映像鑑賞
満足度★★★★
正月に配信映像を鑑賞。画面クリックですぐ本編に入り、無駄な場面なく見入って1時間半、番外公演らしいサイズでも中身十分の饅頭であった。
終幕の場面の続きがあっても良さそうだが、問題が出切った所で話を切り上げている。
「クィンテットPR」という企画会社を起業した5人の船出の日と、その7か月後の状況が描かれるが、出だしで社長が「大きな夢」を語り、威勢よく乾杯と来れば、前途多難を予感せずにいないが、場面変って七か月後、豈はからんや成功譚とは程遠い状況である。早くも内憂でガタついている。一方彼らの企画の売り込み先であるテレビ局(制作会社?)側の内部事情も描かれ、「業界」に横行しているだろう非公式な売込みやパワハラぎりぎりの駆け引きを十分想像させる場面のリアリティは、その八方塞がりに観客を鬱屈した気分に落とすが、索漠として映じていた風景に真実の水脈が見えて来る。
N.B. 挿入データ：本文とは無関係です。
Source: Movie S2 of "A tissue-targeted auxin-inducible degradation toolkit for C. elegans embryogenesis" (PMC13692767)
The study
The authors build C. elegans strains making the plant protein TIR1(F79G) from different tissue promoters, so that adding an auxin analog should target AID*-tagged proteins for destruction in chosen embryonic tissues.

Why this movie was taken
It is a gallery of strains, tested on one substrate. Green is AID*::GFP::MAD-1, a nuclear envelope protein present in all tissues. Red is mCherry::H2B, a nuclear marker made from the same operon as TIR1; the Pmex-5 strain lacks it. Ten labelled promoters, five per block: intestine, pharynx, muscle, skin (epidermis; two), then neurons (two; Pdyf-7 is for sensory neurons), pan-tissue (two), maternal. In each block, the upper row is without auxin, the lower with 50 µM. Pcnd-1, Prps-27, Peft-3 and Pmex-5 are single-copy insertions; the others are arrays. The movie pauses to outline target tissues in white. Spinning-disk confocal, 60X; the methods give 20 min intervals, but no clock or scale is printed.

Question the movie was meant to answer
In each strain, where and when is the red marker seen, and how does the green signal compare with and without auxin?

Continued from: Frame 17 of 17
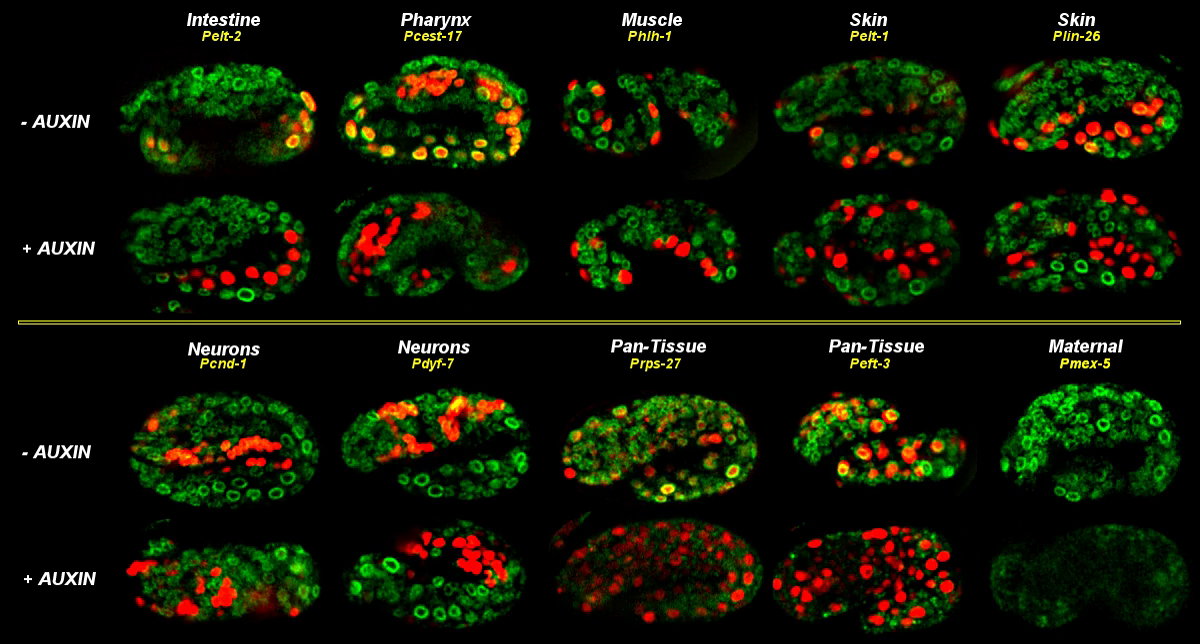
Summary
Tissue promoters drive TIR1(F79G) and mCherry::H2B from one operon. With the auxin analog, TIR1 should direct AID*-tagged MAD-1 to the proteasome. Ovoid embryos develop to about 1.5- to 2-fold over about 3 h 40 min, if running frames are 20 min apart and the held frames 5–10 count as one moment.

At frame 1, gut, muscle, Pelt-1 skin, Pcnd-1 and Prps-27 nuclei already carry H2B, and Pdyf-7 only traces. Pcest-17 and untreated Plin-26 strengthen by frame 3 (about 40 min), and Pdyf-7 is clear by frame 4 (about 60 min). H2B then persists as organs bend (frames 11–14) and embryos fold and turn (15–17).

Without auxin, most marked nuclei keep MAD-1. With auxin, strongly marked nuclei are ringless while unmarked neighbours stay ringed, so degradation is cell-restricted and lasting. Treated embryos keep bending, including Pmex-5, whose faint outline forms a deep cleft by frame 14, so MAD-1 loss did not visibly block early morphogenesis. Pmex-5's final length could not be judged.

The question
The movie answers this partly: clearly for where, approximately for when. H2B marks the named tissues (frame 5), but Pcest-17 also marks posterior, probably gut, cells (frames 13–17), and Pcnd-1 and Pdyf-7 extend beyond their outlines. Peft-3 H2B is scarcely visible at frame 1, scattered at frame 5 and widespread by frame 13.

With auxin, MAD-1 is absent from strongly marked nuclei from first detection. It is lost nearly everywhere in Peft-3, and Prps-27 is cleared to the same ringless haze as Pmex-5. Pmex-5 has no H2B to time.

Without auxin, MAD-1 in marked Pelt-1, Phlh-1 and Pcnd-1 nuclei is often about half to four-fifths of unmarked nuclei in frames 15–17. Auxin-independent loss, known for TIR1 elsewhere (PMC7252403), or differences between cell types could explain this.

Each condition is one embryo, in limited focal planes, apparently after auxin had already acted, so onset and degradation rate are not measured.

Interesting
1. A pair of nuclei keeps bright MAD-1 in treated Peft-3 (both visible in frames 1–5 and 16, one in 11–15), and untreated nuclei likewise lack H2B (one at 13, a pair at 17). They are probably Z2/Z3, where transcription is known to be restrained (PMC3146070) and *eft-3* TIR1 lines are called pan-somatic (PMC8335552). Treated Pmex-5 and Prps-27 show no such survivors, as expected if their TIR1 reaches the germline. I am fairly confident of escape, less of identity. Test: add a P-granule marker and image full stacks.

2. Treated Peft-3 is almost ringless at frame 1, before clear H2B, and a Pdyf-7 patch behaves likewise, whereas Pcnd-1 nuclei with brighter H2B keep rings (3). H2B may therefore be a poor gauge of TIR1, through slow mCherry maturation or different expression histories. Maternal TIR1 is a less likely cause in Peft-3, since it should also have cleared the spared pair. The mismatch is clear, its cause uncertain. Test: tag TIR1 directly, time auxin addition, and compare maternal with paternal transgene inheritance.

3. A posterior Pcest-17 file carries H2B (13–17), and matching treated nuclei lack rings. This suggests functional gut expression, from the promoter itself or the array. I am confident of expression beyond the pharynx, moderately of gut identity. Test: use an ELT-2 marker and a single-copy insertion.

しがらみが支配する業界での新規参入は、「良い企画を売り込む」だけでは立ち行かない事が素人目にも想像できるが、その通りに会社の業績が思わしくないのは、社長の「勝算」の裏付けがなく(芝居では殆ど表面に出て来ない)、社員を叱咤するしか能がない(そういう場面しか切り取られていないので)事が原因でしょ? というあたりをチクリとやりたい芝居かな、と前半「勘違い」したが、実は違った。不良がたまに良い事をすると好感度抜群、みたいに、この芝居では人の熱意や善意が蹴散らされておかしくない(視聴率至上主義の)社会の中で、筋を通そうとする人間の意志が一抹の希望を担保するのだ、という話。
巨大資本に利するための制度的足場が整えられていく(またそういう話題が報道に乗らない)日本で、私は殆ど希望を見る事ができないが、この芝居のディレクターのように視聴率を慮りながらも社会に寄与する情報を選択的に流す、という筋を通す人間が(意志が)風向きを変える事もある、人間捨てたものではない、という作者の思いは受け取れた。